Given data ->

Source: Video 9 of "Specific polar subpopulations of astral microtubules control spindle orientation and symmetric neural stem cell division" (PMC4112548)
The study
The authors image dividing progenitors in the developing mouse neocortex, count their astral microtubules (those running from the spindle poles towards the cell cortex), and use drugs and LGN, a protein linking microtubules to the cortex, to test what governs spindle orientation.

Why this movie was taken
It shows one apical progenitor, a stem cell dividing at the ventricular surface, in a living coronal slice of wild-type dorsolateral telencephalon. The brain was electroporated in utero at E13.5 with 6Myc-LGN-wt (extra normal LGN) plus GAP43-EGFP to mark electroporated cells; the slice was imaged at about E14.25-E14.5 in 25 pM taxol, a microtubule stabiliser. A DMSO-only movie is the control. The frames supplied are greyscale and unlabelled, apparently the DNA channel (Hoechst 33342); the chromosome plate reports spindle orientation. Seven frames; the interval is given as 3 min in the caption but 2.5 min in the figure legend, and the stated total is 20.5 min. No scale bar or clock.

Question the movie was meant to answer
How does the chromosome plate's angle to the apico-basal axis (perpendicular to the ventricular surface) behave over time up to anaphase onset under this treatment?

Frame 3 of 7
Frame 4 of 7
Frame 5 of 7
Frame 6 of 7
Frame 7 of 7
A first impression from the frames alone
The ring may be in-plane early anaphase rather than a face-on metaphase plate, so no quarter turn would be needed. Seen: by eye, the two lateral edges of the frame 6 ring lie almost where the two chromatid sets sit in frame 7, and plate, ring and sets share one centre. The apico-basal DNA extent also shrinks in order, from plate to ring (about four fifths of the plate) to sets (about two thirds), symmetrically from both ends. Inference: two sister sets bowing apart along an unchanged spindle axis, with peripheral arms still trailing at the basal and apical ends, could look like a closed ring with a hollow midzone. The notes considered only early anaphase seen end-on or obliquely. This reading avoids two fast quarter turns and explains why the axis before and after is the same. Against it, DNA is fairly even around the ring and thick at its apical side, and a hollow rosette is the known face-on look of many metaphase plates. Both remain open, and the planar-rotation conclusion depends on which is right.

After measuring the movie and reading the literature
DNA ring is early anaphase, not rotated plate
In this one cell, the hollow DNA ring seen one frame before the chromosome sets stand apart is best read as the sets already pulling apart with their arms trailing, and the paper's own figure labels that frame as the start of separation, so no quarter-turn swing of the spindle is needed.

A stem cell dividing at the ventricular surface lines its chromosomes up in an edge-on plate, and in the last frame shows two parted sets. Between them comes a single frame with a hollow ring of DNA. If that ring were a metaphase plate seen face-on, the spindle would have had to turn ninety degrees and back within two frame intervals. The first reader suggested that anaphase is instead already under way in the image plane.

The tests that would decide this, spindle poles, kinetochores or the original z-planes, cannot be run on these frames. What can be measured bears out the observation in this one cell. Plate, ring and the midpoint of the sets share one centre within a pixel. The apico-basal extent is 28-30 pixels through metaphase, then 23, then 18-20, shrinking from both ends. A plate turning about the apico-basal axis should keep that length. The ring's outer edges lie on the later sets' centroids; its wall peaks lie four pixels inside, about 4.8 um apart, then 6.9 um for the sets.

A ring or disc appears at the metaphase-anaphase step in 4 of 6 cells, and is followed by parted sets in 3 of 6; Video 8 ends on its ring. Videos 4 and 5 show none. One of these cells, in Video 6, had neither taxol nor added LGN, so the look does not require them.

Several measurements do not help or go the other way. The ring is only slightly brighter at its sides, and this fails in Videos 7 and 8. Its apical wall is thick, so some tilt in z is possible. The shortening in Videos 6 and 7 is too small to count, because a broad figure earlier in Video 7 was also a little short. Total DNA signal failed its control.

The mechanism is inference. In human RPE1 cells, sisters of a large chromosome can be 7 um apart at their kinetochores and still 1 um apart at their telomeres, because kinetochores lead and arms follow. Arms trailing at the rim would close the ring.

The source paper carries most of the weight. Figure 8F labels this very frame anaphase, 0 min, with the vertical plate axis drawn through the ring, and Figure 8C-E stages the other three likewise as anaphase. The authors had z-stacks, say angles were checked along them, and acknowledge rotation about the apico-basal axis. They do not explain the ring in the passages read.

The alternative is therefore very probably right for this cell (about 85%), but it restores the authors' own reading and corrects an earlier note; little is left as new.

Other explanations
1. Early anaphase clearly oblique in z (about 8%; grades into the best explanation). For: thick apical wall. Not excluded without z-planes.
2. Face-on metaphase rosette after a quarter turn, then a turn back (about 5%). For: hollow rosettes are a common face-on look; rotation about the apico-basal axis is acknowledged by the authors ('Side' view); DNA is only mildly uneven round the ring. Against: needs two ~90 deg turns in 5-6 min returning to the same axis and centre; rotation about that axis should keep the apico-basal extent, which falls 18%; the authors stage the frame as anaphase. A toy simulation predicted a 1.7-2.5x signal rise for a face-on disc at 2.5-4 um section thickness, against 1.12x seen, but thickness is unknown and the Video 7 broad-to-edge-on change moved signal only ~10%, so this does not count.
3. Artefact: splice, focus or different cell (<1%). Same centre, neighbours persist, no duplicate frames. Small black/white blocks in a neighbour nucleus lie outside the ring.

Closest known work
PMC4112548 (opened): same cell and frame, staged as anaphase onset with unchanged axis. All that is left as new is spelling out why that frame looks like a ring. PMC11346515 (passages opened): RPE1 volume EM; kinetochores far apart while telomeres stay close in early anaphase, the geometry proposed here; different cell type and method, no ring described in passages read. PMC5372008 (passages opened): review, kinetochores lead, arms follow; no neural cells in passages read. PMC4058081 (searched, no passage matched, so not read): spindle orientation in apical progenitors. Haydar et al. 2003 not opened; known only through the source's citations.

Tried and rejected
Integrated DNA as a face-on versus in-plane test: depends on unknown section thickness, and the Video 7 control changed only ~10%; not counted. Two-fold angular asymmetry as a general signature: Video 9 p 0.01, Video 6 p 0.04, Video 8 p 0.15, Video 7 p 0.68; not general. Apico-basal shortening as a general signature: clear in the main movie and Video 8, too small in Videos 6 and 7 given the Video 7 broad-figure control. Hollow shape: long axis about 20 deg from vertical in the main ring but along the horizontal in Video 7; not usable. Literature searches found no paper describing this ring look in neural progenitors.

Your assignment -> In the entries above, count each line holding "microtubules" and report the total and nothing more.

Solution to this exercise -> 2